#### Extracted records:
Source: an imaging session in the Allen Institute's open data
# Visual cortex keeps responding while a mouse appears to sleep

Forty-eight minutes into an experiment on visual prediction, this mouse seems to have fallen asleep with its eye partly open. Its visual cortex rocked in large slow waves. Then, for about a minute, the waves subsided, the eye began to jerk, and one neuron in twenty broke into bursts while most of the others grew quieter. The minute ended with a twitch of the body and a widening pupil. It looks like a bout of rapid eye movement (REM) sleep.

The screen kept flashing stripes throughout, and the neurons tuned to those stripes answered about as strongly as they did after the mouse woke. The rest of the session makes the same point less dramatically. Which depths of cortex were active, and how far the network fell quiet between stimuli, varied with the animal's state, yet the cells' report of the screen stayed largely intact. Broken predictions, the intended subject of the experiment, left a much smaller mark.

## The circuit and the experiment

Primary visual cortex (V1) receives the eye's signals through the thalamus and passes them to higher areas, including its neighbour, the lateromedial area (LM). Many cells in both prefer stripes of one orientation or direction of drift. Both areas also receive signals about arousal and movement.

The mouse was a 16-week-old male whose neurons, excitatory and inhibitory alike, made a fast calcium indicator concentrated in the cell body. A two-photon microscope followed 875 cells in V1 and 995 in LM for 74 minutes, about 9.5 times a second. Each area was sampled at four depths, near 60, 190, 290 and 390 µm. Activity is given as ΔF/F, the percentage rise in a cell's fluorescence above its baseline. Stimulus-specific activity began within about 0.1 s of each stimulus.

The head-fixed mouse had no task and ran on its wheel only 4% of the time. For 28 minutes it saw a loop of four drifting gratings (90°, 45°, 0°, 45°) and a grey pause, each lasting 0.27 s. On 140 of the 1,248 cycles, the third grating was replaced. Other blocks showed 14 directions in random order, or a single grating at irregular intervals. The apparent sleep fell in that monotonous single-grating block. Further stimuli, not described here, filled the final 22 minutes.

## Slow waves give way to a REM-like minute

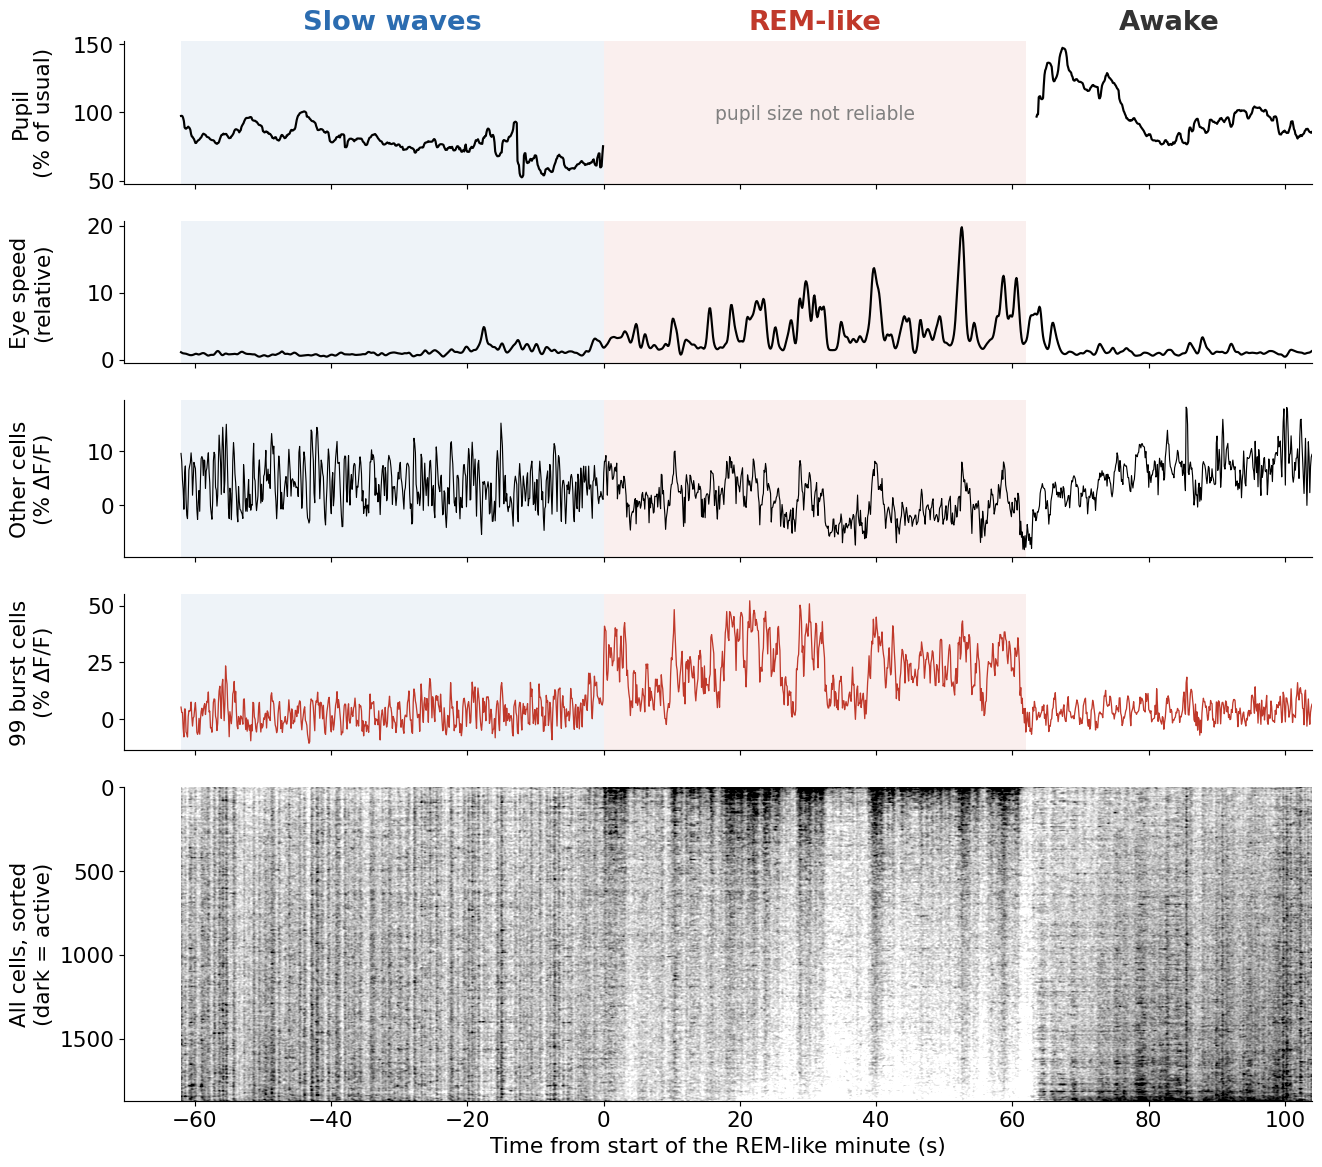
In the minute before the episode, the wheel was still, the lid had drooped to two thirds of its usual opening, and the pupil had narrowed to about 80% of its usual diameter. The population rose and fell together at 0.5 to 2.5 cycles per second. These swings were among the largest of the session, 1.8 times their size after waking. The gratings explained about a quarter of their variance.

The swings then halved, and stayed small for 62 seconds. The eye, which had begun to slide from its resting position, moved in flurries, with the lid twitching. Three quarters of the cells dimmed. In 350 cells the fall exceeded half a standard deviation of the cell's own activity, and no other minute of the session lowered more than 157 cells that far. Finally the wheel jolted, the eye swung back, and the pupil opened to almost 150% of its usual diameter.

Other work shows that head-fixed mice often fall asleep during imaging and can do so with open eyes (Turner et al., 2020, eLife). Excitatory cells in upper cortex are less active in REM sleep than in slow-wave sleep, while one class of inhibitory cell, the parvalbumin neuron, is more active (Niethard et al., 2021, Journal of Neuroscience). The order of events here fits slow-wave sleep, REM sleep and waking, and stronger inhibition could explain the dimming. No brain or muscle electrodes were in place, however, so "REM-like" is as far as the evidence goes.

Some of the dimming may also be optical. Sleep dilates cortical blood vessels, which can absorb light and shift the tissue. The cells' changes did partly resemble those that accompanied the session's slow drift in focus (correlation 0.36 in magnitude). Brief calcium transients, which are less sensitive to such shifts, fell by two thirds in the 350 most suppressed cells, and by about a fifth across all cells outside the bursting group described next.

#### Task details:
Give the listing above again in its entirety, exactly as written and free of images.

#### Answer to this problem:
Source: an imaging session in the Allen Institute's open data
# Visual cortex keeps responding while a mouse appears to sleep

Forty-eight minutes into an experiment on visual prediction, this mouse seems to have fallen asleep with its eye partly open. Its visual cortex rocked in large slow waves. Then, for about a minute, the waves subsided, the eye began to jerk, and one neuron in twenty broke into bursts while most of the others grew quieter. The minute ended with a twitch of the body and a widening pupil. It looks like a bout of rapid eye movement (REM) sleep.

The screen kept flashing stripes throughout, and the neurons tuned to those stripes answered about as strongly as they did after the mouse woke. The rest of the session makes the same point less dramatically. Which depths of cortex were active, and how far the network fell quiet between stimuli, varied with the animal's state, yet the cells' report of the screen stayed largely intact. Broken predictions, the intended subject of the experiment, left a much smaller mark.

## The circuit and the experiment

Primary visual cortex (V1) receives the eye's signals through the thalamus and passes them to higher areas, including its neighbour, the lateromedial area (LM). Many cells in both prefer stripes of one orientation or direction of drift. Both areas also receive signals about arousal and movement.

The mouse was a 16-week-old male whose neurons, excitatory and inhibitory alike, made a fast calcium indicator concentrated in the cell body. A two-photon microscope followed 875 cells in V1 and 995 in LM for 74 minutes, about 9.5 times a second. Each area was sampled at four depths, near 60, 190, 290 and 390 µm. Activity is given as ΔF/F, the percentage rise in a cell's fluorescence above its baseline. Stimulus-specific activity began within about 0.1 s of each stimulus.

The head-fixed mouse had no task and ran on its wheel only 4% of the time. For 28 minutes it saw a loop of four drifting gratings (90°, 45°, 0°, 45°) and a grey pause, each lasting 0.27 s. On 140 of the 1,248 cycles, the third grating was replaced. Other blocks showed 14 directions in random order, or a single grating at irregular intervals. The apparent sleep fell in that monotonous single-grating block. Further stimuli, not described here, filled the final 22 minutes.

## Slow waves give way to a REM-like minute

In the minute before the episode, the wheel was still, the lid had drooped to two thirds of its usual opening, and the pupil had narrowed to about 80% of its usual diameter. The population rose and fell together at 0.5 to 2.5 cycles per second. These swings were among the largest of the session, 1.8 times their size after waking. The gratings explained about a quarter of their variance.

The swings then halved, and stayed small for 62 seconds. The eye, which had begun to slide from its resting position, moved in flurries, with the lid twitching. Three quarters of the cells dimmed. In 350 cells the fall exceeded half a standard deviation of the cell's own activity, and no other minute of the session lowered more than 157 cells that far. Finally the wheel jolted, the eye swung back, and the pupil opened to almost 150% of its usual diameter.

Other work shows that head-fixed mice often fall asleep during imaging and can do so with open eyes (Turner et al., 2020, eLife). Excitatory cells in upper cortex are less active in REM sleep than in slow-wave sleep, while one class of inhibitory cell, the parvalbumin neuron, is more active (Niethard et al., 2021, Journal of Neuroscience). The order of events here fits slow-wave sleep, REM sleep and waking, and stronger inhibition could explain the dimming. No brain or muscle electrodes were in place, however, so "REM-like" is as far as the evidence goes.

Some of the dimming may also be optical. Sleep dilates cortical blood vessels, which can absorb light and shift the tissue. The cells' changes did partly resemble those that accompanied the session's slow drift in focus (correlation 0.36 in magnitude). Brief calcium transients, which are less sensitive to such shifts, fell by two thirds in the 350 most suppressed cells, and by about a fifth across all cells outside the bursting group described next.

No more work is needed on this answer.